CuInSe2 and CuInSe2-ZnS based high efficiency green quantum dot sensitized solar cells

CuInSe2 (CISe) based quantum dots (QDs), are perceived to be promising alternatives to those of cadmium or lead chalcogenide based QDs in serving as light-harvesting sensitizer materials in quantum dot sensitized solar cells (QDSCs) due to their near-infrared (NIR) absorbing capacity and low toxicity. Herein, we have synthesized high quality CISe QDs via the organic phase high temperature route, and then alloying with ZnS to form the CISeZnS QDs with higher chemical stability and superior optoelectronic properties. The obtained green CISe and CISeZnS QD sensitizers were immobilized onto TiO2 film electrodes with high loading amount through the linker molecule assisted post synthesis assembly approach with the use of MPA-capped water-soluble QDs. Hindered charge recombination in the built CISeZnS QD based solar cells in comparison with reference CISe cells has been confirmed by impedance spectroscopy, as well as transient photovoltage decay measurements.
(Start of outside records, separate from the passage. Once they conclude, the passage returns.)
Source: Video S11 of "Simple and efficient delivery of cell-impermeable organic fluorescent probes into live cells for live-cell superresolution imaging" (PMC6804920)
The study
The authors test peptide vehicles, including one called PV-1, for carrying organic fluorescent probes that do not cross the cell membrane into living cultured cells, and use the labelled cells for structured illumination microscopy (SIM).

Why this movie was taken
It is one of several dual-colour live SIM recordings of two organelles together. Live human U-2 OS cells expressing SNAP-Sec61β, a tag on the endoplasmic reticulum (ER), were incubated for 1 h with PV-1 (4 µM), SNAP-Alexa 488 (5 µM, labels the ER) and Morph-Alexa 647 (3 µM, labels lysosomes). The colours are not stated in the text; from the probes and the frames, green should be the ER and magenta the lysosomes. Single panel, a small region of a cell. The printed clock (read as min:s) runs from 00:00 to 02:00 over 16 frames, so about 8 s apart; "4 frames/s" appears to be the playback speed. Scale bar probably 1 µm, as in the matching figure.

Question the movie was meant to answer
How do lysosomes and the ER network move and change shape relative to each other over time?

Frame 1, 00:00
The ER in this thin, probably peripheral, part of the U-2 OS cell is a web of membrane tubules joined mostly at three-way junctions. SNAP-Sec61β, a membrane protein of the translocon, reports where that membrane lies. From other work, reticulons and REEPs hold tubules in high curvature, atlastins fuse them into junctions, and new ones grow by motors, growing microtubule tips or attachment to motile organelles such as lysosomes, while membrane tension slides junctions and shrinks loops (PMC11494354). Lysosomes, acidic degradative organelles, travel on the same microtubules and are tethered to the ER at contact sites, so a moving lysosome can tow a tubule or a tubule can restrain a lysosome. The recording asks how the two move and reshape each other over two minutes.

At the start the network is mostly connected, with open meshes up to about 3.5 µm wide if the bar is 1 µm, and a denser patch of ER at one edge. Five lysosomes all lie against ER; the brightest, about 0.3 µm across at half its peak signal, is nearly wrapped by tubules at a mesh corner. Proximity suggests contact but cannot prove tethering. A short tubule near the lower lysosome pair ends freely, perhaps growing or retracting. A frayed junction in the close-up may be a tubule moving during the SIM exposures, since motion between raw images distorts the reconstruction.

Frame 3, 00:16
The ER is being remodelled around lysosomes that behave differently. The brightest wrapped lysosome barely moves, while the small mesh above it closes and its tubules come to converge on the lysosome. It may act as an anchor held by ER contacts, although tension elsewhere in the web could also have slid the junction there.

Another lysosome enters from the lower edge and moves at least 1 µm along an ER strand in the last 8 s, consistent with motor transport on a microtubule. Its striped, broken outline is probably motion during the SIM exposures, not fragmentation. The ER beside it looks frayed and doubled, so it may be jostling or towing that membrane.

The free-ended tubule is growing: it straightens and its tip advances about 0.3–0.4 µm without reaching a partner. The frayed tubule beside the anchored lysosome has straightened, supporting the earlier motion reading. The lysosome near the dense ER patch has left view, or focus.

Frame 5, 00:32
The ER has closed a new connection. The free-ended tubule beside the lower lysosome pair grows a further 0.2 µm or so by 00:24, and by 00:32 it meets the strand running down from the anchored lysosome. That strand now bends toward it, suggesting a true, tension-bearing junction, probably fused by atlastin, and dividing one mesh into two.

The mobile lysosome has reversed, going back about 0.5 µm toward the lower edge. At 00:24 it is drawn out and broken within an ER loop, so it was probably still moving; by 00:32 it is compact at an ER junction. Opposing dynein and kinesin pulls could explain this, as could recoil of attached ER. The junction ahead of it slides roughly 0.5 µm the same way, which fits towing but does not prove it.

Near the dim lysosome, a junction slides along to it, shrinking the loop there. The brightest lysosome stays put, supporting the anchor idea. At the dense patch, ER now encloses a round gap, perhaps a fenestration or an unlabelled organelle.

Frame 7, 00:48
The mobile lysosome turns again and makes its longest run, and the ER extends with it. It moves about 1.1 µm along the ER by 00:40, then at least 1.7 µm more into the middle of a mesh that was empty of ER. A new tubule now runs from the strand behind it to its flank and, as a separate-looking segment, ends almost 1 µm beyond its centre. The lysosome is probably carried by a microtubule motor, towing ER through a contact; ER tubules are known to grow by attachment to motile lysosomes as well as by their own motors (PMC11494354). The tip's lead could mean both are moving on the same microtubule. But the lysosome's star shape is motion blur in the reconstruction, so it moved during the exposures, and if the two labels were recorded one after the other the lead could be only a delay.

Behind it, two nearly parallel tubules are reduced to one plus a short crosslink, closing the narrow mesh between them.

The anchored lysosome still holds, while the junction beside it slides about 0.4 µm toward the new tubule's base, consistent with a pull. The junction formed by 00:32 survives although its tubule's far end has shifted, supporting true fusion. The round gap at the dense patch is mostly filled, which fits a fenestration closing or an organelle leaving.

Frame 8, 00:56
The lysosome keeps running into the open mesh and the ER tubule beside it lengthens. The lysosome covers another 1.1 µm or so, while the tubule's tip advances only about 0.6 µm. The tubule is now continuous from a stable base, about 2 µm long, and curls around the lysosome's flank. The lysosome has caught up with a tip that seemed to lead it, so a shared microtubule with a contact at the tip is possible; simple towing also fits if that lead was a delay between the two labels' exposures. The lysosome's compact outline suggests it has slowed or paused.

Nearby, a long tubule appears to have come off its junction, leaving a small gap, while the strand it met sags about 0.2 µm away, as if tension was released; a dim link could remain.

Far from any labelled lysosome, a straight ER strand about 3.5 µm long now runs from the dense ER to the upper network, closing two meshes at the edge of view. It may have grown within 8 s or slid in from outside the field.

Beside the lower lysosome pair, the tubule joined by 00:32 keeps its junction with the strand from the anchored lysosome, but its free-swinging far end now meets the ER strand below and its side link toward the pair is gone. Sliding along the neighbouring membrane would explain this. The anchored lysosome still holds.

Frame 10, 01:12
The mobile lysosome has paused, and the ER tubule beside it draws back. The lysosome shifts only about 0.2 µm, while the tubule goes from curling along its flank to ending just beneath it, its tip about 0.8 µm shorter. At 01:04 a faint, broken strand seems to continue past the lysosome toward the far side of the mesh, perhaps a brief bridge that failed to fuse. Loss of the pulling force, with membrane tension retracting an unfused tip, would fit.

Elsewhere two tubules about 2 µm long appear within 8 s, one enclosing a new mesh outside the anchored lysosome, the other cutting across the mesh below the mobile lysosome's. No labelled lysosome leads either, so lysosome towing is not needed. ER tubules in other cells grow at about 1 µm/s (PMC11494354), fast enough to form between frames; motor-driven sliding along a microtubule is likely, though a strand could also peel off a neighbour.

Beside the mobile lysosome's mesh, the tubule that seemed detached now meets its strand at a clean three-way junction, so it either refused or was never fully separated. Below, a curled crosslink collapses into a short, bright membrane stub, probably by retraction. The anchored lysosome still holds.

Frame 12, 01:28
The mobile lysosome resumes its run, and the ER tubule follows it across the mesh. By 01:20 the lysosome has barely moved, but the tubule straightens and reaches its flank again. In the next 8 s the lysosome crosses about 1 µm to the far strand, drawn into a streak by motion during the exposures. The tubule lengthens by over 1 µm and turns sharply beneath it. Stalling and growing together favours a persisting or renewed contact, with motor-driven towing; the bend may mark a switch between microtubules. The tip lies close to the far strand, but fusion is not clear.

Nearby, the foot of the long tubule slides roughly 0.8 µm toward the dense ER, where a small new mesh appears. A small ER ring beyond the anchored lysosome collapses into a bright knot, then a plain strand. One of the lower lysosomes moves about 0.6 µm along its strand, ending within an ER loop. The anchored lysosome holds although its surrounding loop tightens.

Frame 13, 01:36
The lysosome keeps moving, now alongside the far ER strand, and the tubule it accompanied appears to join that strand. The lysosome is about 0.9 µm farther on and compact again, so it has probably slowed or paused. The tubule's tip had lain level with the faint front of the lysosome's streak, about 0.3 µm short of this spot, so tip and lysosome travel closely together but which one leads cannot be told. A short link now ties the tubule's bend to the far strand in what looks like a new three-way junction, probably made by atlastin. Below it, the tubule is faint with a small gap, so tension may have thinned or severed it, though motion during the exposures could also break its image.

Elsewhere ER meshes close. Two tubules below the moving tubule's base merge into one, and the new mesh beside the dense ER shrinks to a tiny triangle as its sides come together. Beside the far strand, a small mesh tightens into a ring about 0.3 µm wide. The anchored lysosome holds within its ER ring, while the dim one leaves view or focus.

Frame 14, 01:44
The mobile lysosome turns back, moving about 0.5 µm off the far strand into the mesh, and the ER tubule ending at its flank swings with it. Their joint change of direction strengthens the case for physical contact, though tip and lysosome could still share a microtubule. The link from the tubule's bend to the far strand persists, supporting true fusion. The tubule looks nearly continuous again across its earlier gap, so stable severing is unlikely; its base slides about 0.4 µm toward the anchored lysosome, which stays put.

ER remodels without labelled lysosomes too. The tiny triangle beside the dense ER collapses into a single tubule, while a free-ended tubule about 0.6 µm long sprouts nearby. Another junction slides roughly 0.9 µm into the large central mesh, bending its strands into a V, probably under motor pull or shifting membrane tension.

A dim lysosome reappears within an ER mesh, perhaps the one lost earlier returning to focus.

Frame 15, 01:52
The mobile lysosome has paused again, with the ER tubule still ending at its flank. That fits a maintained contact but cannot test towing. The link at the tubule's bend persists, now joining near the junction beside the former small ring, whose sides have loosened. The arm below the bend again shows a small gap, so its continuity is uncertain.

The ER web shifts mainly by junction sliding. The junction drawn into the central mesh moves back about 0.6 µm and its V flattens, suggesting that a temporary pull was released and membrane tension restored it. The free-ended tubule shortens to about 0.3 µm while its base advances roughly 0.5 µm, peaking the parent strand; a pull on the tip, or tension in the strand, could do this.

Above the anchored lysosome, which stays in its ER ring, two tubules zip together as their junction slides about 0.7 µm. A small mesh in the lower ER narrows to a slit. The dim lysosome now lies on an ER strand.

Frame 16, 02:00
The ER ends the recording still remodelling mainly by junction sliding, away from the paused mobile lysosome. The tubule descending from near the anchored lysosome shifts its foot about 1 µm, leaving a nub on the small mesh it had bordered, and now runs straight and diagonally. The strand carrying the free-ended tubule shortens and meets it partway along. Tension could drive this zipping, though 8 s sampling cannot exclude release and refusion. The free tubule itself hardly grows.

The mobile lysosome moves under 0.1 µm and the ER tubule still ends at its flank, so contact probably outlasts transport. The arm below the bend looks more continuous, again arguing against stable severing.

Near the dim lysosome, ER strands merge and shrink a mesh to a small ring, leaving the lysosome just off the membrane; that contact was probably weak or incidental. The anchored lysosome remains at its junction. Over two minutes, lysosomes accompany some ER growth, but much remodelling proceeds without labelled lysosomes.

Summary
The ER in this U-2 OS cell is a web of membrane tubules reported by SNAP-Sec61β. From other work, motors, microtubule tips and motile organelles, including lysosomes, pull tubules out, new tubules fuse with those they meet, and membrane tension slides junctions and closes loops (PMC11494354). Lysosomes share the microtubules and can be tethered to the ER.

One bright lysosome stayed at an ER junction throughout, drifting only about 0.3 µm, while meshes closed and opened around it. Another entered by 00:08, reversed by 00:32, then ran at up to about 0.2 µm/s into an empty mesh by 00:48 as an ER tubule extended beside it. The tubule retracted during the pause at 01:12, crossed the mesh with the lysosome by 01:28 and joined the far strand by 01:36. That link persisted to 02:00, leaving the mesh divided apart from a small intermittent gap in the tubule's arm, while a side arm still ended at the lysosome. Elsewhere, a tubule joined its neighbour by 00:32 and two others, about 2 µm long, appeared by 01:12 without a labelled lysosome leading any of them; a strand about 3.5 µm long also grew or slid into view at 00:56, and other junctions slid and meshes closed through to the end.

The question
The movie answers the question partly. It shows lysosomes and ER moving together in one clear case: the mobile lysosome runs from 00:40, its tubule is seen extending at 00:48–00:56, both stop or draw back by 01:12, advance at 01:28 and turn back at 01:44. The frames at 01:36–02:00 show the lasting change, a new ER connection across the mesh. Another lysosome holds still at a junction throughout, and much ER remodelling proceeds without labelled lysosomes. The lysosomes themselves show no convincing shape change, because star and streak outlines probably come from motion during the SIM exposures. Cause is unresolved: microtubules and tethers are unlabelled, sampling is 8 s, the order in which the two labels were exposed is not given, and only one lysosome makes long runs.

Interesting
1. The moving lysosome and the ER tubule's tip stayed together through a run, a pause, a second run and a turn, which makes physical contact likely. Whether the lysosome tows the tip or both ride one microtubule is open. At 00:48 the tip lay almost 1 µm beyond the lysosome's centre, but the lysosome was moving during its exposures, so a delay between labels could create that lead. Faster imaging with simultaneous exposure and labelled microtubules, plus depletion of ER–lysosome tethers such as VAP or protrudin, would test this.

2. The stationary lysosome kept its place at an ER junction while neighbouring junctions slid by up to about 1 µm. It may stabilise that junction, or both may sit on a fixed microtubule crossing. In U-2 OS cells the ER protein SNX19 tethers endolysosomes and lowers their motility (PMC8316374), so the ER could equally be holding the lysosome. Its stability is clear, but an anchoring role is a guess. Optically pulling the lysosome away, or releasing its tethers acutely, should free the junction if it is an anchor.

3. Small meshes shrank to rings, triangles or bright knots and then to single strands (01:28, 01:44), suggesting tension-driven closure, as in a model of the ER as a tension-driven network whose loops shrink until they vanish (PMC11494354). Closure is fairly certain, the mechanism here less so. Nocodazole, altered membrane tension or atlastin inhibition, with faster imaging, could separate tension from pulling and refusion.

With the combination of high QD loading and passivated trap-state defects, the resulting regenerative sandwich CISeZnS QD based champion solar cells exhibited an efficiency of 6.79% (J(sc) = 22.61 mA cm(-2), V-oc = 0.583 V, FF = 0.515) under AM 1.5 G full one sun irradiation. The obtained efficiency was among the best performances for liquid-junction QDSCs and also demonstrated comparable photovoltaic performance of green CISe based QDs to the toxic cadmium and lead chalcogenide QDs.